Getting Started with the API

Registration takes minutes. Visit platform.moonshot.ai, create an account with email verification, and navigate to the API keys section. The platform provides documentation in both English and Chinese, with code examples covering common integration patterns.
- Register at platform.moonshot.ai and verify your email address.
- Navigate to the API Keys section in the developer dashboard.
- Generate your first API key. Store it securely as it cannot be retrieved after creation.
- Install the OpenAI Python SDK or use cURL directly. The Kimi API accepts standard OpenAI-format requests.
from openai import OpenAI
client = OpenAI(
api_key="your_moonshot_api_key",
base_url="https://api.moonshot.cn/v1"
)
response = client.chat.completions.create(
model="kimi-k2.5",
messages=[
{"role": "system", "content": "You are a helpful assistant."},
{"role": "user", "content": "Explain the MoE architecture."}
],
temperature=0.7
)
print(response.choices[0].message.content)
This code works identically to OpenAI API calls. Switching from GPT models requires changing only the base_url and api_key parameters. Existing error handling, retry logic, streaming implementations, and response parsing transfer without modification.
Alternative Access Methods

Beyond the official API, Kimi K2.5 is accessible through several third-party platforms and self-hosting options.
- OpenRouter (openrouter.ai): Aggregated access with unified billing across multiple AI providers. Useful for applications that need fallback routing between models.

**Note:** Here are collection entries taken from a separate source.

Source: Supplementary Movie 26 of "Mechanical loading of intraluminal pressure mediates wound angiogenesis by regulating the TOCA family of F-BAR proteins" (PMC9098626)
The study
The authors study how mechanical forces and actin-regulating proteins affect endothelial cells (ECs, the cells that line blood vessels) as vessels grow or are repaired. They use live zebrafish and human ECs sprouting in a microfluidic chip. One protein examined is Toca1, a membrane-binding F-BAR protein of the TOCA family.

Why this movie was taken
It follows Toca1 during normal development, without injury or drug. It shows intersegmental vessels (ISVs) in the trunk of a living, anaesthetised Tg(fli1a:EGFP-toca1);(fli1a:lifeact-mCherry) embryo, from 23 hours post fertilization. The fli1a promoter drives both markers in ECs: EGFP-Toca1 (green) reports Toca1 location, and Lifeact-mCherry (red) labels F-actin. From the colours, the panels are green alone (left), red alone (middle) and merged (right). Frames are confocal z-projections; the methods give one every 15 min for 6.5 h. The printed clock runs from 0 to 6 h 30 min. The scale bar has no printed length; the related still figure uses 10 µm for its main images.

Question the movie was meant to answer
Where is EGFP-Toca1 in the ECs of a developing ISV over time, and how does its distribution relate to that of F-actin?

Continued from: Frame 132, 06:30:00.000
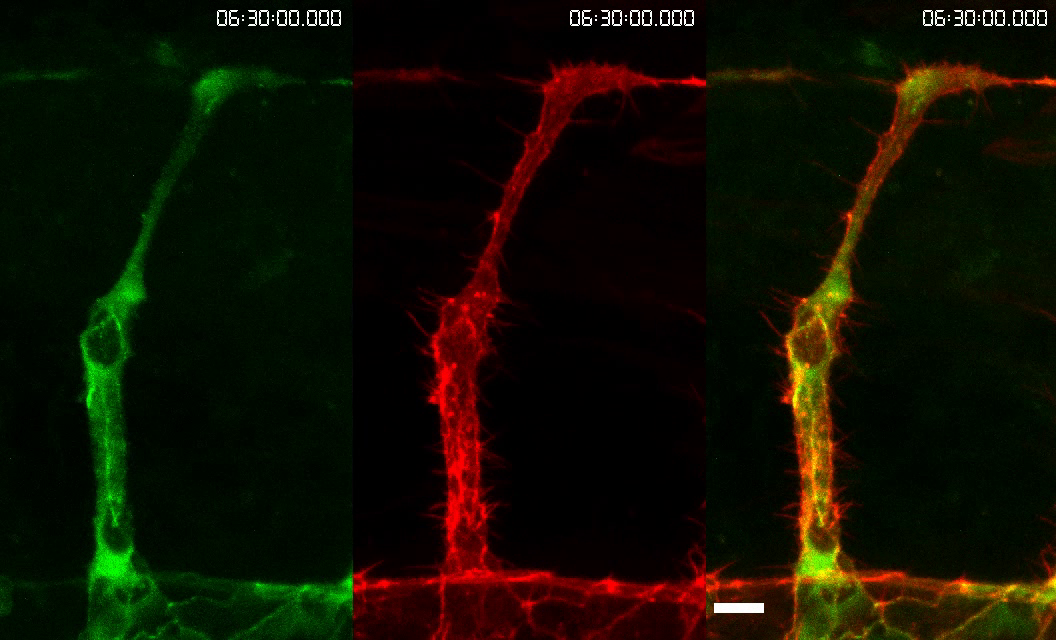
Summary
Endothelial tip cells climb between somites towards VEGF, using actin to protrude while keeping contact with cells behind. At 0:00 the sprout was short and blunt on the dorsal aorta, about 20 µm tall if the bar is 10 µm, and rich in F-actin and filopodia. Its front polarised by 0:45, then advanced in steps, surging between 1:15 and 1:30 and again by 2:15. By 2:45 two Toca1-free ovals, probably nuclei, lay at different heights, suggesting a tip cell with a stalk cell behind. The front paused at about 63 µm until 3:30 and steered. A thin process then extended dorsally, fastest between 4:15 and 5:00, while the probable tip nucleus lagged. By 5:30 the front had reached dorsal level, near 100 µm, and turned along the trunk. By 6:30 one arm met or overlapped what is probably another cell at the field's edge; joining to the other neighbour was not seen. The taller neighbour lost filopodia, rounded and formed lobes at 2:15 to 2:30, perhaps dividing. Toca1 began as mainly cytoplasmic signal, then repeatedly formed spots, mesh and lines. The sprout is followed across two field shifts; its base, ovals and one Toca1 spot match across the second.

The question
The movie answers partly. EGFP-Toca1 mostly fills EC cytoplasm, with a smaller pool in puncta and lines. That pool appears in the leading process (0:45, 2:15 to 4:00, 4:45 to 5:00, 5:15 to 6:15), on the flank (1:00 to 2:00), around and across the probable nuclei (2:45 onward, intermittently) and lengthwise in the stalk (3:30 to 3:45, 5:30 to 6:30). Many of these structures overlap bright F-actin, but some match it poorly, and actin-rich filopodia remain largely Toca1-poor throughout, although their small volume would also make a cytosolic protein look faint. Toca1 therefore seems to join selected actin sites, often left behind by the front. Projection can make separate structures overlap, no membrane or junction marker is present, and 15-minute sampling cannot establish whether Toca1 or actin arrives first.

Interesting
First, several Toca1 foci stay at nearly constant height while the front moves past. One lasts from 2:15 to 4:00, rising only from about 51 to 59 µm as the front reaches 70 µm; the streak at the turn stays near 92 µm from 5:30 to 6:15. They could be fixed sites where membrane bends and branched actin or endocytosis is organised; in cultured cells Toca-1 with N-WASP forms endocytic tubules (PMC2921345). I am fairly sure they persist but not of their function. Imaging every few seconds with a cytosolic control, Arp2/3, clathrin or adhesion reporters, and Toca1 loss would test it.

Second, a lengthwise Toca1 line sharpens in the stalk by 6:30, largely overlapping F-actin. It may be a junction lengthening as cells overlap, or an actin cable. I favour a junction, with moderate confidence, because endothelial cells in these vessels move over one another by actin-driven protrusions that elongate junctions (PMC6119192). A VE-cadherin or ZO-1 reporter would decide, and laser cutting would reveal tension.

Third, the leading process roughly doubles in length from 3:45 to 4:45 while the probable nucleus stays behind, so protrusion and nuclear movement seem uncoupled. Confidence is moderate, because nuclei are unlabelled and Toca1 strands repeatedly cross the ovals. A nuclear marker, with acute inhibition of myosin or Arp2/3, would show what drives each.

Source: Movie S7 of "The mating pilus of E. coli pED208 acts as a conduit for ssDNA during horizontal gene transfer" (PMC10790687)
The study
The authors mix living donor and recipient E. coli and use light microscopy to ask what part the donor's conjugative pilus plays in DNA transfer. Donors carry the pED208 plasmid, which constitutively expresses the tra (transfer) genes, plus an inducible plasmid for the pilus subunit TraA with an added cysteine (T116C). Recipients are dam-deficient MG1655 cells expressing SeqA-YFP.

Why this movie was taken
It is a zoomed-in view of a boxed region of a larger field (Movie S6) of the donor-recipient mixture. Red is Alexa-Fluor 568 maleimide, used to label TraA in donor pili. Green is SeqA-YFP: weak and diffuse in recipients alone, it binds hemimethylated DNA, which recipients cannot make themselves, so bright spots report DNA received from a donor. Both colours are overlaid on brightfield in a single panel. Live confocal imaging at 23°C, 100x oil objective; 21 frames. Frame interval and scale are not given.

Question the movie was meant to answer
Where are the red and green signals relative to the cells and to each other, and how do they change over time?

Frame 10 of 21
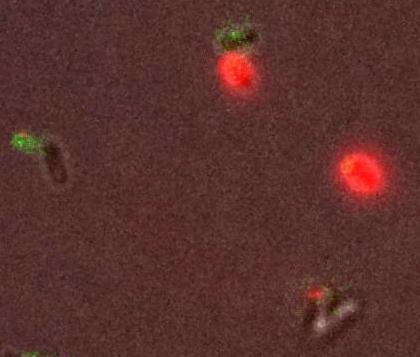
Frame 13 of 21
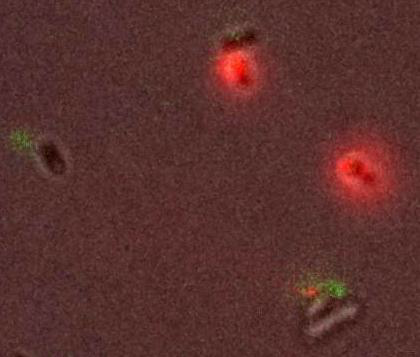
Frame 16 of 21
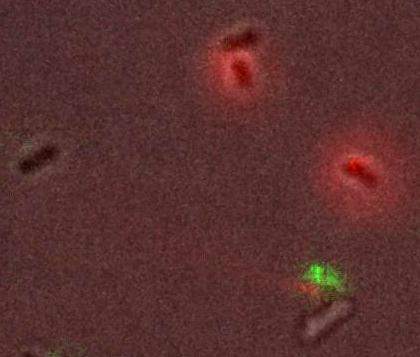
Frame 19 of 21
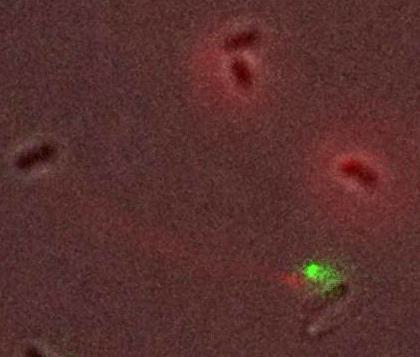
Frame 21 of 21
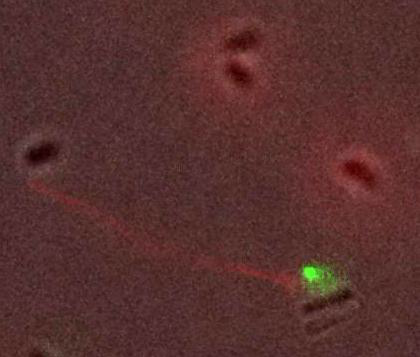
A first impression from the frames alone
A recipient with a SeqA focus sits at the end of a very long pilus, with no labelled donor touching it. Frames: a faint maleimide line becomes a continuous, gently curved filament by frame 21. It joins the edge of the SeqA-YFP patch and runs six or seven cell lengths, ending about half a cell length short of the unlabelled rod. The compact SeqA focus lies on the pilus-facing side, and no labelled body touches the recipient. Known: a SeqA focus in a Dam-deficient recipient reports hemimethylated, donor-derived DNA. Inference: this arrangement is expected if DNA can pass through an extended pilus before the cells are drawn together. It would equally follow earlier close contact with a donor that has left, or a detached pilus lying against a recipient that was already positive.

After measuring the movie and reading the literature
Long pilus beside a SeqA-positive cell, donor unidentified
In one event, a long labelled conjugation pilus runs up to a bacterium that glows as if it had received DNA, but the paper already reports this scene, the 21 frames are mainly a sweep of focus, and neither the donor cell nor the order of events can be established.

Three tests would be needed to show that DNA passed through this pilus: a focus absent before and present after contact in one focal plane, an identified donor, and transfer-dead donors. None can be run on these movies.

Conjugating E. coli extend pili many cell lengths, and it is disputed whether DNA travels along an extended pilus or only after cells are drawn together. The first reader noticed a recipient with a SeqA focus at the end of a very long labelled pilus with no labelled donor touching it.

The arrangement is real, as one event. In frame 21 a red filament of 286 px, about eight rod lengths, is above background in 8 of 8 segments and reaches the edge of the green patch. The focus sits on the pilus-facing side in 6 of 6 frames. No red donor body is visible there, although my red index is biased low under bright green. The far end stops 20 px, 0.6 rod, short of a dark rod. In S6 the filament ends inside the box. There is no independent repeat.

The apparent history is unreliable. Brightfield darkens progressively across 2 of 2 large fields, and 2 of 2 stationary donors in this movie pass from compact discs to halos. The frames are mainly a focus sweep, with some true cell movement. The filament is narrowest in frame 21, though the narrowing is not steady (18, 18, 16, 19, 16, 12 px). Nothing shows that contact preceded the focus.

The far rod is also uncertain as an unlabelled donor. A YFP cell is sharp beside it in frames 4-10, and no dark body appears in that footprint in frames 10-15, whereas one control footprint darkens. I infer, at about 55%, that rod and YFP cell are the same cell, displaced between channels. Against this, they overlap by 31% at most and lie about 28 px apart in frame 9, and 23 of 28 YFP cells in S6 match a dark body within 4 px. Two touching cells remain possible. Separately, two rods without red lie beside the positive patch; if donors may be unlabelled, wall contact cannot be excluded.

The source paper already reports the event. The S6 legend says that in frame 21 the donor body is unlabelled, only the pilus is, and the recipient has a green punctum; the text uses it for transfer through the pilus. Fig 2A gives a second example.

Verdict: arrangement seen; timing, donor identity and DNA route untested; not new. Time-stamped volumes with a donor body marker and transfer-dead donors would decide.

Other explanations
These overlap and do not sum to 1.
1. DNA passed through the extended pilus from a distant unlabelled donor (paper's reading), about 12%. For: pilus end and focus adjoin, 1 of 1; no red body seen. Against: tip stops 20 px short of the rod; a YFP cell lies at that rod; no before/after. The paper's traA deletion abolishes puncta, but would also abolish ordinary pilus-dependent mating (inference).
2. Earlier wall contact with a donor that left, about 30%. For: labelled donors touch SeqA-positive cells in this movie (top pair) and in S3. Against: no such contact recorded for this cell.
3. Present contact with an unlabelled donor among the two adjacent rods, about 15%. For: if donors can lack red, as the legend says, absence of red cannot exclude contact. Against: rod identity unknown; the patch is offset from both rods, perhaps by channel lag.
4. Shed pilus on an already positive recipient, about 30%. For: no labelled body seen at either end. Against: detachment not observed.
5. Display or compression artefact, under 2%. Against: present in S6 and S7, in several frames.
6. Labelled donor beyond the last plane, about 10%. For: filament is still sharpening at the last frame. Against: no halo visible near either end, while other donors' halos persist over 10 frames; the red index at the patch is biased low.

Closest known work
Nearest: PMC10790687 (opened; the source). Same event, same frame, same interpretation. What differs is only my caution about focus, order and donor identity; no new biological finding is left.
PMC7690428 (opened at passages): review stating that few reports support transfer between separated cells and that clear visualization of DNA transfer through a pilus was awaited; no comparable image in those passages.
PMC9849209 (opened at passages): live F-plasmid transfer, described as contact-dependent; different reporters.
Babic et al. (SeqA-YFP, up to 12 um): known only as cited in the source paper, not opened.
PMC10076315: abstract opening only, F-pilus robustness.

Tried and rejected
- Filament as compression noise: rejected.
- Filament growing in time: not supported; field-wide defocus explains most of the change, though width is not monotonic.
- Hidden defocused labelled donor: no halo seen, with the window offset and green-subtraction bias stated above.
- Filament continuing to a labelled donor outside the crop: in S6 it ends inside the box.
- Constant optical shift behind the green/brightfield mismatch: rejected; 20 of 28 YFP cells in S6 have offsets of 0-1 px.
- Automated red-spot focus histogram in S1 (1251 'spots') was swamped by noise and is not used; the S6 one (68 red spots, median frame 6; 34 green, median frame 10) has wide spread and end-frame peaks, so it is not relied on.
- A check returned nothing; rerun as 25-26. Movie S5 could not be opened.

- Together AI (together.ai): Optimized inference infrastructure with competitive pricing and low-latency serving.
- NVIDIA NIM: Enterprise deployment through NVIDIA's inference microservices platform.
- Self-hosted: Download from Hugging Face (moonshotai/Kimi-K2.5) in block-fp8 format. Deploy via vLLM, SGLang, Transformers, or Docker. Requires significant GPU resources for the full 1T parameter model.
Kimi API FAQ
Is the Kimi API compatible with OpenAI SDK?

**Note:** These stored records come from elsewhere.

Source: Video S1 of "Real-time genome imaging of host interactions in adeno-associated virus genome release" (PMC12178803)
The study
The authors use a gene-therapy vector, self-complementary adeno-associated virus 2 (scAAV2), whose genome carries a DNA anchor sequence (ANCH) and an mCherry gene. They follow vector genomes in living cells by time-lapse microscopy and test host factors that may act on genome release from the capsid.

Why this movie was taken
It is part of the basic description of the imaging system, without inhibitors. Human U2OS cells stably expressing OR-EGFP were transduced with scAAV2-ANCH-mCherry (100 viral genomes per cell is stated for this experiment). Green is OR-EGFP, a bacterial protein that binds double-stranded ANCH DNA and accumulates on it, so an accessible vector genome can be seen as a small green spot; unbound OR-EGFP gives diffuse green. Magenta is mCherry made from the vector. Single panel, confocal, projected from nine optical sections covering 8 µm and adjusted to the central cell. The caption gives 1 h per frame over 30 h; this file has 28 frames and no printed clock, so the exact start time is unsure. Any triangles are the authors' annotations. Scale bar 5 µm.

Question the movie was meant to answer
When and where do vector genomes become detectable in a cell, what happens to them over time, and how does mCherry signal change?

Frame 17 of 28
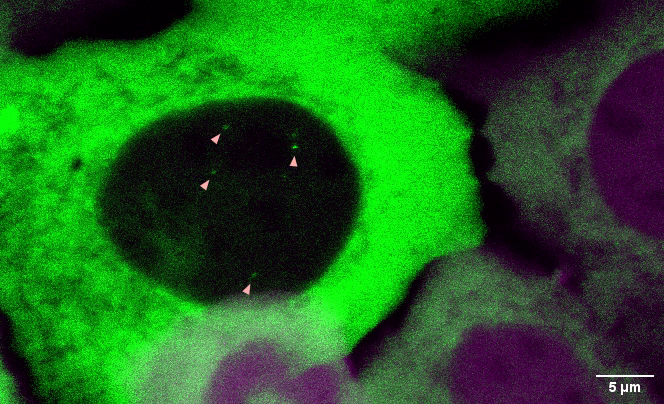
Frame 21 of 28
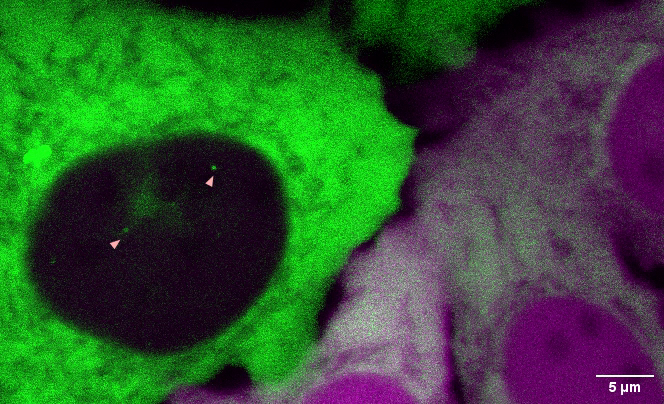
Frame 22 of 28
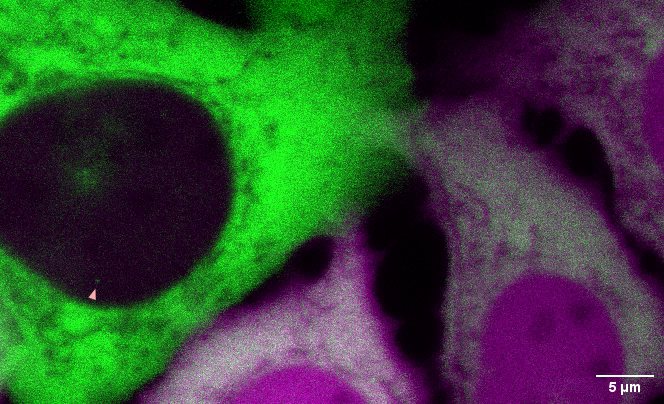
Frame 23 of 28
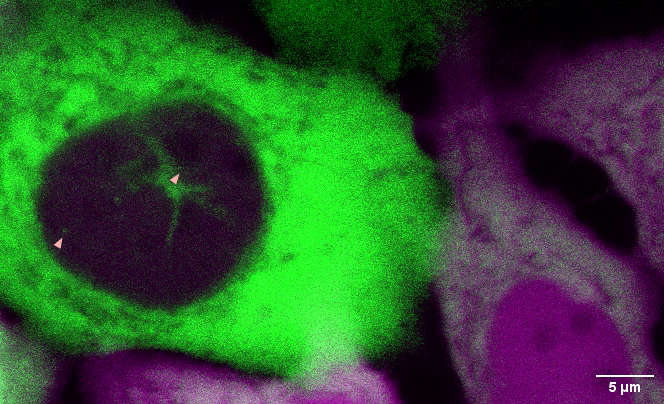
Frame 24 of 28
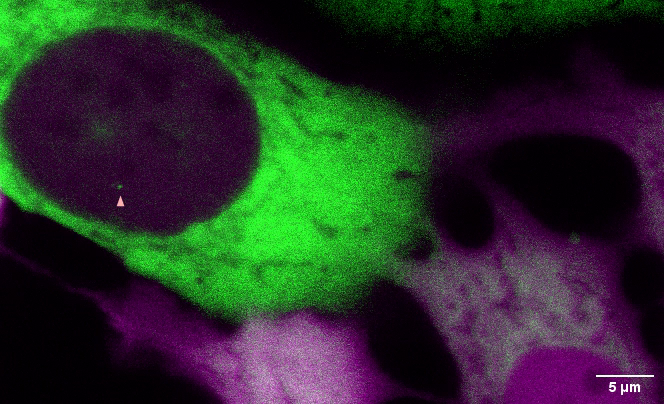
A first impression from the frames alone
A nuclear haze sharpens over about three hours into a star-shaped branched OR-EGFP network, then is gone within an hour. Seen: a faint patch at frame 20 becomes more structured at frame 21, persists at frame 22 and resolves at frame 23 into thin branches several micrometres long radiating from a bright hub. By frame 24 only a soft patch remains. Established: nuclear-envelope folds and invaginations filled with cytoplasm would carry OR-EGFP into the nuclear outline. Inference: folds remain the best reading, but the radial shape and a hub that may develop over hours suggest an organised structure, such as an invagination around a cytoskeletal focus or centrosome pressing on the nucleus, about 5 h before mitosis. A less likely alternative is OR-EGFP assembled on an intranuclear scaffold. One marked genome lies beside the hub, so the structure could also produce a false genome call or hold a genome close to cytoplasm.

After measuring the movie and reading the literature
A star-shaped fold fleetingly indents the nucleus
In one frame of one cell, about five hours before it rounds up to divide, a star-shaped green streak crosses the nucleus; it is most likely an ordinary wrinkle of the nuclear surface caught in sharp focus, though no membrane marker was available to prove it.

Three limits come first. The sharp star is in 1 of 27 interphase frames of one cell. No z-section, membrane label or cytoskeletal label was available. And the one independent test, mCherry, failed to show the cytoplasm-like fall that a fold predicts (hub 40.0, nucleus 38, cytoplasm 33), although red is poorly measured beside bright green in compressed video.

The star itself is real. At frame 23 (22 h on the printed clock) its hub reaches 62% of the nucleus-to-cytoplasm step, about 16 times the local spread, and one arm is only 0.3-0.6 um wide. The same star is printed in Figure S1A, so it is not an error of this file.

The time course needs correcting. Clear haze also appears at frames 8-9 and 15-18, with near-background frames 10-14 between; the weaker haze at frames 4-5 is barely above the quiet frames. Haze sits at or alternates with notches in the nuclear rim at frames 9, 18 and 26. At frame 21 it is already an arm reaching the rim, and at frame 23 the star joins the rim. Soft signal persists through frames 24-26. This resembles a nuclear surface that repeatedly dimples and folds, and I put folds at about 80%.

Why it is sharp in one frame is unsettled. The nuclear outline shrinks from about 325-340 to 270-275 um2 and nuclear background doubles. A plane nearer the nuclear surface would do this; so would nuclear rounding, which is associated with wrinkling (PMC13650492). Yet frames 1-5 and 26-27 have small outlines and no star, and frames 21-22 have strong haze with large outlines, so area alone explains little. Formation and loss of a star within hours is not established.

A centrosome-organised indentation is untested, and earlier hazes at other sites count against it. An internal OR-EGFP scaffold is less likely than a fold, but the red result keeps it open.

In the only other testable live movie (Video S2), one transduced nucleus shows faint haze and no star. With no untransduced interphase movie, a virus effect cannot be judged.

The paper prints the star without comment and marks a genome at its hub. I detected no separate spot there, though the arrow hides part of it. Branched invaginations, transient wrinkles and premitotic inward deformations are known. What remains is one attractive example of a known kind, and a caution that folds may mimic or hide reporter foci.

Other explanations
1. Focus or projection change on a persistent fold, about 40% as the main cause of the apparent time course (a sub-case of the fold). For: area and background change together at f23. Against: haze was near background in 5 of 5 frames f10-14 while area stayed 301-314 um2, and was strong at f21-22 without an area fall. Not testable without z-sections.

2. Fold organised by a centrosome or microtubule aster, about 12% (also a sub-case). For: radial arms; the cell is rounded five frames later. Against: earlier hazes at other sites long before division. No label. In HeLa, transient inward deformations arose away from centrosomes (PMC10338514).

3. OR-EGFP on an intranuclear scaffold or DNA, about 12%. For: the reporter forms foci, and red at the star stays nuclear-like. Against: joined to the rim, and haze associated with rim notches.

4. Video artefact or spliced frame, <2%: the same star is printed in Fig. S1A at 22 h, which excludes an error of this file alone.

5. Visible prophase at f23: unlikely; an interphase-like nucleus persists through f27.

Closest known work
Nearest: PMC13650492 (opened, passages read). Same: transient, reversible nuclear wrinkles in untreated live MCF10A cells, associated with nuclear rounding and reduced cross-section; U2OS wrinkles after latrunculin B. Differs: lamin B1 label, no AAV, and the passages read describe no star.

PMC9243388 (opened): review of folds and branched invaginations with cytoplasmic core, including tumour and virus-infected cells and possible centrosome push. Differs: reports tubular invaginations highly stable in interphase.

PMC5547041 (opened): branched network forms in interphase and is reversible. Differs: drug-induced, slower.

PMC10338514 (opened): inward deformations in late G2/early prophase HeLa. Differs: contour dents, not a star hours before division.

PMC8014196 (opened): background on mitotic entry. PMC2850381 (opened): no match for folds. PMC7262599 (abstract only): perinuclear actin in late G2/prophase.

Left as new: one radial, hub-centred example in one frame of one AAV-vector-treated U2OS cell, and a caution for spot counting. The search on parvoviruses and nuclear invagination showed no such report.

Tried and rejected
MCherry as a cytoplasm-versus-nucleoplasm test: result nominally against the fold, with small contrast and codec coupling, so given little weight. Neighbour-nucleus width as a global focus check: segmentation merged with cytoplasm, unusable. Nuclear area as a predictor of the star: fails at f1-5 and f26-27. First automatic segmentation missed five frames (16, 20-22, 24); the seeded version replaced it, with f6 and f25 discarded. Automatic rim connection counted the blurred rim at f24-26 and was not used there. The spot search at the hub was inconclusive because the arrow hides part of it.

Fully compatible. Change the base_url to api.moonshot.cn/v1 and use your Moonshot API key. Chat completions, function calling, streaming, and structured outputs work identically. No code changes beyond the connection parameters are needed.
What is the maximum context window supported?
Kimi K2.5 supports a massive context window of up to 262,144 tokens (256K), allowing for processing of entire codebases or long documents without chunking.
How do I save costs with context caching?
Automatic context caching activates when the same prefix (system prompt, documents) appears in consecutive requests. Cached tokens cost $0.15 per million instead of $0.60, a 75% reduction.
Can I process images and video with the API?
Yes, Kimi K2.5 is natively multimodal. You can send images and video URLs directly in the chat messages for analysis, chart reading, and data extraction.
Where can I get an API key?
Register at platform.moonshot.ai, verify your email, and generate a key in the API Keys section of the developer dashboard.
Are there third-party providers for Kimi API?
Yes, you can access Kimi K2.5 through OpenRouter, Together AI, and NVIDIA NIM, providing options for unified billing or optimized inference.
Is Kimi K2.5 open-source?
Yes, the model weights are available on Hugging Face under a Modified MIT License. You can deploy them using vLLM, SGLang, or Docker.
How are rate limits determined?
The official API uses a tiered system based on your cumulative account recharge amount. Higher tiers unlock increased concurrency and higher requests per minute.
What SDKs are available?
Since it is OpenAI-compatible, official SDKs for Python and Node.js work out of the box. Any standard library that supports REST requests can be used.
Is there a lighter version of the model for self-hosting?
Yes, Kimi Linear (48B MoE, 3B active) is a lighter alternative for resource-constrained deployments compared to the full 1T parameter model.